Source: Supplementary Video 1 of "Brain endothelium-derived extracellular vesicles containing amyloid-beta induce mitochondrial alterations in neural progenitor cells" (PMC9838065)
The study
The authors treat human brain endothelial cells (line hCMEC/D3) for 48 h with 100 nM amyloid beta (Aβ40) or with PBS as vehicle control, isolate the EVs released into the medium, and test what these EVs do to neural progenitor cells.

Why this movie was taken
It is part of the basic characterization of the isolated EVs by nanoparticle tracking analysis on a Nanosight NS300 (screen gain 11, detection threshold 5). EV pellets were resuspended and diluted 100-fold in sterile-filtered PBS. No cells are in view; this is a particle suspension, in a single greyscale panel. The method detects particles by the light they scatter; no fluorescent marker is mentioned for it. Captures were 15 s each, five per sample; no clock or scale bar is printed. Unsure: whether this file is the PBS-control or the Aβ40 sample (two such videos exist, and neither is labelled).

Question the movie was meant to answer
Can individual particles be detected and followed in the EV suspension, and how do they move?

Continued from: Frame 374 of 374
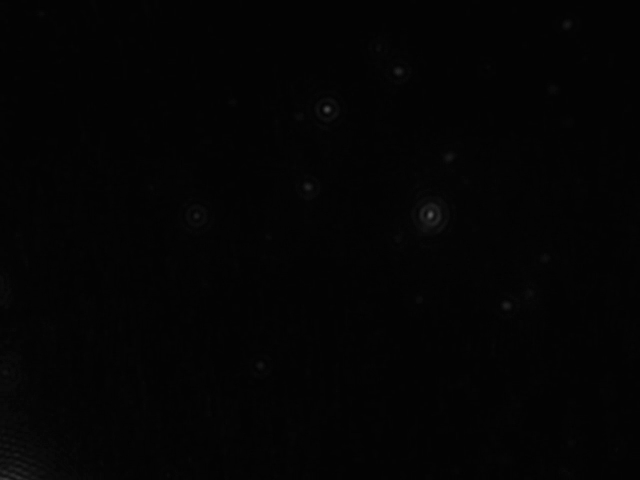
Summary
Brain endothelial cells release membrane vesicles that can carry signals to neighbouring cells. Here the vesicles, with any co-isolated particles, are suspended in cell-free PBS, so only collisions with water molecules and fluid flow move them. Times assume one 15 s capture.

At 2.0 s, about twenty well-separated particles scatter light very unequally. From then to the end a nearly steady drift carries them up and to one side while each takes independent Brownian steps. Between successive frames random steps are several times larger than the drift; the two become equal over roughly 0.8 s, which is why short intervals look random and long ones look directed. The strongest early scatterer flares and dims, and its core briefly doubles at 2.2 s, 3.1 s and 5.2 s and again until about 11.4 s. Close neighbours meet and separate: one pair merges at about 6.3 s and has opened by 9.6 s, and another crosses at about 13 s. An early strong scatterer low in the field fades almost to nothing by 9.5 s, then brightens within a second to become the strongest of all. In the last 0.4 s, random steps dominate again because the interval is short.

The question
The movie answers this partly. Individual particles can be detected and followed: they are sparse at frame 50, and one can be tracked for more than twelve seconds, through a long dim spell (frames 200–241). They move by Brownian diffusion on top of a shared drift. Random, even opposing, steps stand out at frames 75–87 and 364–374, and drift stands out at frames 130–149 and 200–241. Tracking is limited by exits from the field (frames 114–126 and 183), flicker, and overlapping pairs (frames 158–200). The movie does not give sizes by eye, show that the particles are vesicles, or reveal whether the parent cells received Aβ40.

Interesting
First, the early strongest scatterer's doubled core (frames 55–285) could come from one loose assembly of vesicles or protein, perhaps formed during pelleting. The two cores always lie about one ring spacing apart while their axis turns, as expected from interference within one object, and the object diffuses more slowly than most particles. Confidence is moderate for one extended object and low for what it is made of. Cryo-electron microscopy, gentler isolation and further dilution would test this; in Aβ40 samples, amyloid labelling could look for aggregates.

Second, some particles flicker from frame to frame while their neighbours stay steady, and their changes are unrelated (frames 87–130), so laser flicker is unlikely and some particles may be irregular and tumbling. I am confident of the flicker but unsure of its cause. Faster imaging, depolarised scattering and spherical beads would help, and detergent would show whether the flickering particles have membranes.

Third, one faint particle outpaces the strongest scatterer (frames 282–364), diffusing about twice as fast, and across the tracked particles fainter ones tend to diffuse faster. This suggests a mixture of sizes, perhaps including small vesicles and non-vesicular particles. Confidence is moderate to high for mixed sizes and low for identity, because brightness also depends on position in the beam. Long drift-corrected tracks, size fractionation, and CD9, CD63 or CD81 labelling would test this.

···

## REQUIRED WORK
Search the entries above for the word "progenitor" and copy each line where it appears.

## WRITTEN REPLY
Source: Supplementary Video 1 of "Brain endothelium-derived extracellular vesicles containing amyloid-beta induce mitochondrial alterations in neural progenitor cells" (PMC9838065)
The authors treat human brain endothelial cells (line hCMEC/D3) for 48 h with 100 nM amyloid beta (Aβ40) or with PBS as vehicle control, isolate the EVs released into the medium, and test what these EVs do to neural progenitor cells.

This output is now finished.